The CDRC Semantic Search System is a project designed to enhance the search capabilities of the Centre for Consumer Data Research (CDRC) data catalogue. The goal is to implement a semantic search approach that goes beyond traditional keyword-based searches, providing users with more accurate and relevant results.
-
Semantic Search: Embeds documents using OpenAI which are stored on Pinecone, allowing for semantic querying using cosine similarity.
-
Retrieval Augmented Generation: Generates responses using GPT 3.5 turbo to explain the relevance of retrieved datasets.
The CDRC Semantic Search System follows a standard Retrieval Augmented Generation (RAG) architecture:
Credit to Heiko Hotz (https://towardsdatascience.com/rag-vs-finetuning-which-is-the-best-tool-to-boost-your-llm-application-94654b1eaba7)
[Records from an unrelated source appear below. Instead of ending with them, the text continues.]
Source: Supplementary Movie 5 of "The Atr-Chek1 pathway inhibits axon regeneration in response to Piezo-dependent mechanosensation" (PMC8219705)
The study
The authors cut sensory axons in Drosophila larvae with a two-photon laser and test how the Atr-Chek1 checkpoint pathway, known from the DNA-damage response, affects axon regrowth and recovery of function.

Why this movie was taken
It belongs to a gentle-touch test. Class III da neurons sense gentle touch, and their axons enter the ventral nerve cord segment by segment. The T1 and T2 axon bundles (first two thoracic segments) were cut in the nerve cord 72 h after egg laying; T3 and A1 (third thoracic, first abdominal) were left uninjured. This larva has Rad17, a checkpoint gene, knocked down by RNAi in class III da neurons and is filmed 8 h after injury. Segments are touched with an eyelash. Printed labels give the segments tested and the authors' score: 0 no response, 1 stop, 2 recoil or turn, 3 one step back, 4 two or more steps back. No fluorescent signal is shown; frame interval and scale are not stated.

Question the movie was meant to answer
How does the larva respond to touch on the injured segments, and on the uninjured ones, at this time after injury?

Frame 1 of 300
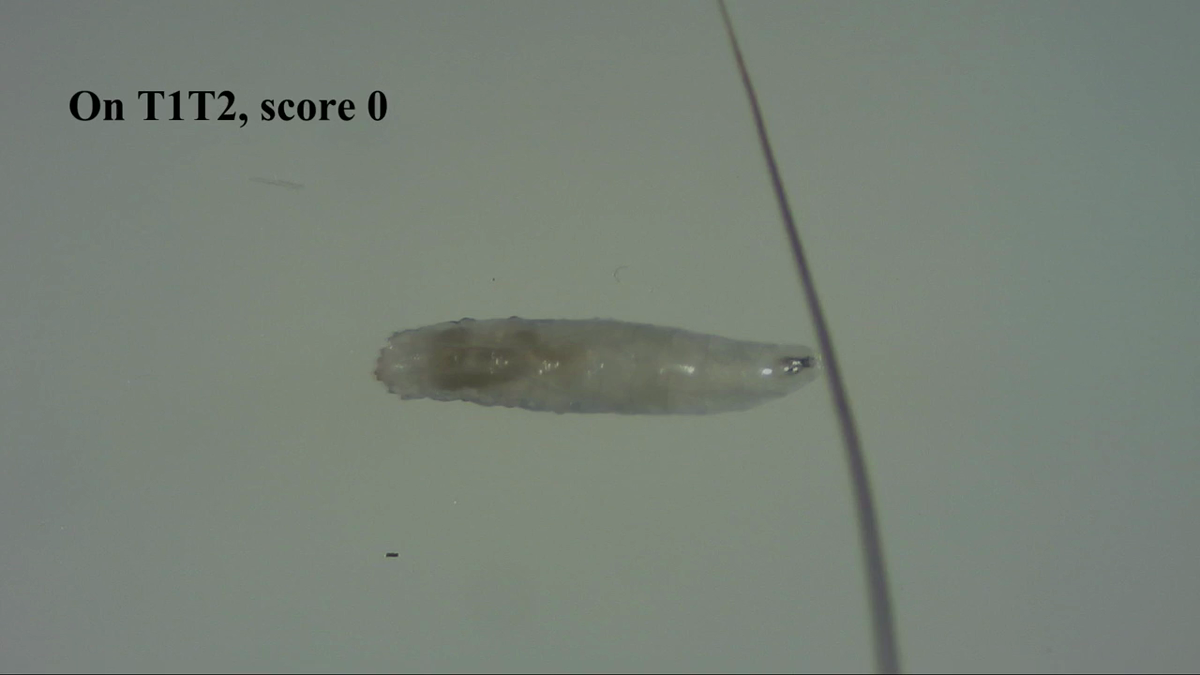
The system is a touch reflex running from the skin to the nerve cord and back to the muscles. In each segment, class III da neurons spread dendrites beneath the epidermis. Other work shows that gentle deflection opens mechanosensitive channels there, including NompC, and the neurons fire. Their axons carry the spikes into the ventral nerve cord, where interneurons and motor neurons can interrupt forward peristalsis and make the larva pause, recoil, turn or back up.

Here the T1 and T2 axon bundles were cut inside the cord, so the thoracic skin should still detect touch but its signal should be cut off from central targets. T3 and A1 keep their input and test whether the rest of the circuit and the muscles work. Rad17 knockdown is meant to weaken Atr-Chek1 signalling in these neurons, but 8 h is probably too early for functional regrowth, so a deficit now would mainly confirm the injury.

The larva lies straight and extended, its tapered head, marked by the dark mouth hooks, right beside the eyelash; firm contact is not certain. It shows no recoil or bend. The printed score of 0 is the authors' verdict on the T1/T2 trial; one still frame cannot yet show whether the larva is crawling or ignoring touch.

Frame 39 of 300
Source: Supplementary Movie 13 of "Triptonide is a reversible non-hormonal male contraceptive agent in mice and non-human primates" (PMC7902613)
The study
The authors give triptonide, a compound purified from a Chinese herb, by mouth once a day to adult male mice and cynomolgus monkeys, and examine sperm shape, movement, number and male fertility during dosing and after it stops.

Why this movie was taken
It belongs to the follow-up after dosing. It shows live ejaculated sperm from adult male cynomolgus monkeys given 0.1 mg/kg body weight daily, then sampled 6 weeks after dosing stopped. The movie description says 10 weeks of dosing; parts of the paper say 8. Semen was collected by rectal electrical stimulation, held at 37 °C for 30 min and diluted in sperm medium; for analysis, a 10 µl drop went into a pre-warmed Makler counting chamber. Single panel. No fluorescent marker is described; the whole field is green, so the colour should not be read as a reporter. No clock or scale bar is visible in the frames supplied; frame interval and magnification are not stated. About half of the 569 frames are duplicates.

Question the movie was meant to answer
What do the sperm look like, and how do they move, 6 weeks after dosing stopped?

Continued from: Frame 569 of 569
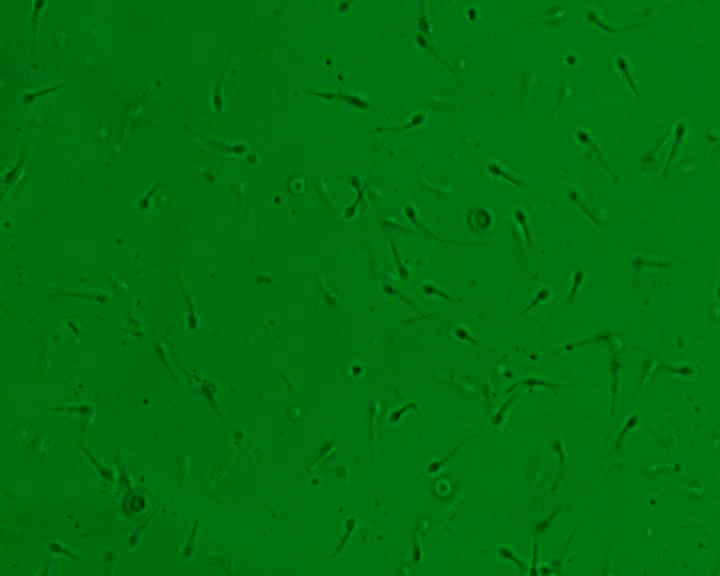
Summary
Each sperm's flagellum is driven by dynein motors that slide axonemal microtubules. A regular beat, passed through a straight neck to the head, carries the cell forward. Followed frame by frame, typical swimmers go head-first on nearly straight paths, about seven head lengths every ten frames, from the first frames to frame 569. Round cells without flagella moved far less, so the sperm were propelling themselves. Speeds varied: some sperm advanced at about a third of that pace (frames 133–151 and 174–191), and one leaving the ringed round cell (frames 193–262) at less than a tenth. Only a handful of sperm per field stayed in place. Several of these still drifted by up to about a visible length while marks on the glass stayed fixed, so those cells were not firmly stuck. Groups kept forming and clearing, which argues against lasting agglutination. Round cells drifted in different directions, probably stirred by swimmers; at frames 124–130 the ringed cell moved backward past a sperm swimming by, as backflow from its tail would produce. Real elapsed time is unknown.

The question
Six weeks after dosing stopped, many sperm have oval heads, tails in line and vigorous forward movement, beside a minority that are stalled, slow or turning. The paper's companion movies give a rough comparison. Of the dark heads and bodies detected in a frame, about 97% stayed in place in the 8-week dosed movie, about 6% here, about 8% four weeks after dosing and about 5% in the 8-week vehicle movie. These counts include debris and one field each, but they put motility here close to the vehicle movie and far from the dosed one. This is consistent with recovered spermatid remodelling and flagellar function. It cannot show how complete recovery is: there is no pre-dose sample from the same animal and no scale or clock, and fine neck and tail defects are below what this image resolves. True speed, sperm concentration and fertility remain unmeasured here.

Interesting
One hooked sperm circled counterclockwise with little headway from frame 341 to the end, at roughly 90 frames per turn and with its tail bent to the same side throughout. Hooked sperm are also seen at frames 1–40 and 222–250, but whether these are the same cell is unknown. I am sure of the turning and unsure of its cause. A bent midpiece left from faulty remodelling, a calcium-driven asymmetric beat, or failure to roll about the long axis, which makes mouse sperm circle [PMC4354980], could explain it. High-speed flagellar tracking, altered calcium and electron microscopy, with control males, would test it.

One thick, short-tailed cell flexed and pivoted near one place from about frame 80 to 345, probably the same cell throughout. It could be a tethered sperm with a folded tail or retained cytoplasm; confidence is low. Higher-magnification imaging with membrane and mitochondrial dyes would distinguish these from two joined cells.

Tail-less round cells persist among the sperm. They are also present in the 4-week recovery movie and were not obvious in the vehicle frames compared. They could be leukocytes or prematurely shed germ cells, the latter suggesting incomplete recovery of the seminiferous epithelium. I am sure they lack visible flagella, but not of their identity. Staining for CD45, germ-cell markers and DNA content, before, during and after dosing, would test this.

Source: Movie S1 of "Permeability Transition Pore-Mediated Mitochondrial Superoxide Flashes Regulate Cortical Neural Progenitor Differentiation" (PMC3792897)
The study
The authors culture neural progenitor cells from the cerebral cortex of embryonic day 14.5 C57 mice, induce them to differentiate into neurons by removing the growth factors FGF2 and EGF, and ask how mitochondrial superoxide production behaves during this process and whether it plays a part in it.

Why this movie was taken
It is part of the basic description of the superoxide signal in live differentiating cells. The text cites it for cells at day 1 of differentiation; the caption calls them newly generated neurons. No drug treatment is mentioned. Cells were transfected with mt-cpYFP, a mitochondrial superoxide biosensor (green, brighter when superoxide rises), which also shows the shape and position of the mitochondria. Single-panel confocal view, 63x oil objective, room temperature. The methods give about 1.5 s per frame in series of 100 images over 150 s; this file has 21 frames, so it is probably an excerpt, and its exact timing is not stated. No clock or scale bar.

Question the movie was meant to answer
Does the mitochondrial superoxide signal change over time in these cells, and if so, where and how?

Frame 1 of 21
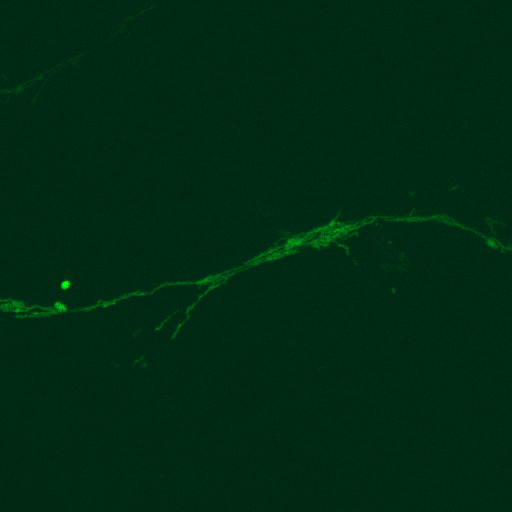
The cell is a young cortical neuron, or a progenitor turning into one, and its mitochondria are seen through mt-cpYFP held in their matrix. Those mitochondria pack the spindle-shaped cell body as interwoven filaments and continue as thin threads into a long process at each end, with a few entering short side branches. This layout suggests a bipolar cell already extending neurites, with mitochondria supplied along them to provide ATP and buffer calcium.

As electrons pass along the respiratory chain, some leak to oxygen and form superoxide, which matrix SOD2 normally removes. In other cells, mt-cpYFP shows a steady basal signal broken by "superoxide flashes": single mitochondria or connected stretches brighten abruptly and fade over roughly ten seconds or more, usually with a brief loss of membrane potential. The probe also responds to matrix alkalinisation, so a flash may be partly a pH event. The movie asks whether untreated differentiating cells produce such events.

Here the network looks to be at baseline: the signal is modest and fairly even, and the brighter patch in the cell body is probably overlapping mitochondria. Two compact bright bodies lie by the left-hand process; they could be rounded mitochondria, debris or active sites, and one frame cannot tell.

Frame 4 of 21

To get started with the CDRC Semantic Search System, follow these steps:
-
Clone the repository:
git clone https://github.com/cjber/cdrc-semantic-search.git
-
Install dependencies:
With pip:
cd cdrc-semantic-search
pip install -r requirements.txt
With pdm:
cd cdrc-semantic-search
pdm install
-
Configure the system:
Edit the
config/config.toml
file to customize settings such as API keys, or model settings. -
Run the system using a DVC pipeline.
dvc repro
NOTE: This requires a Pinecone database and access to the CDRC catalogue.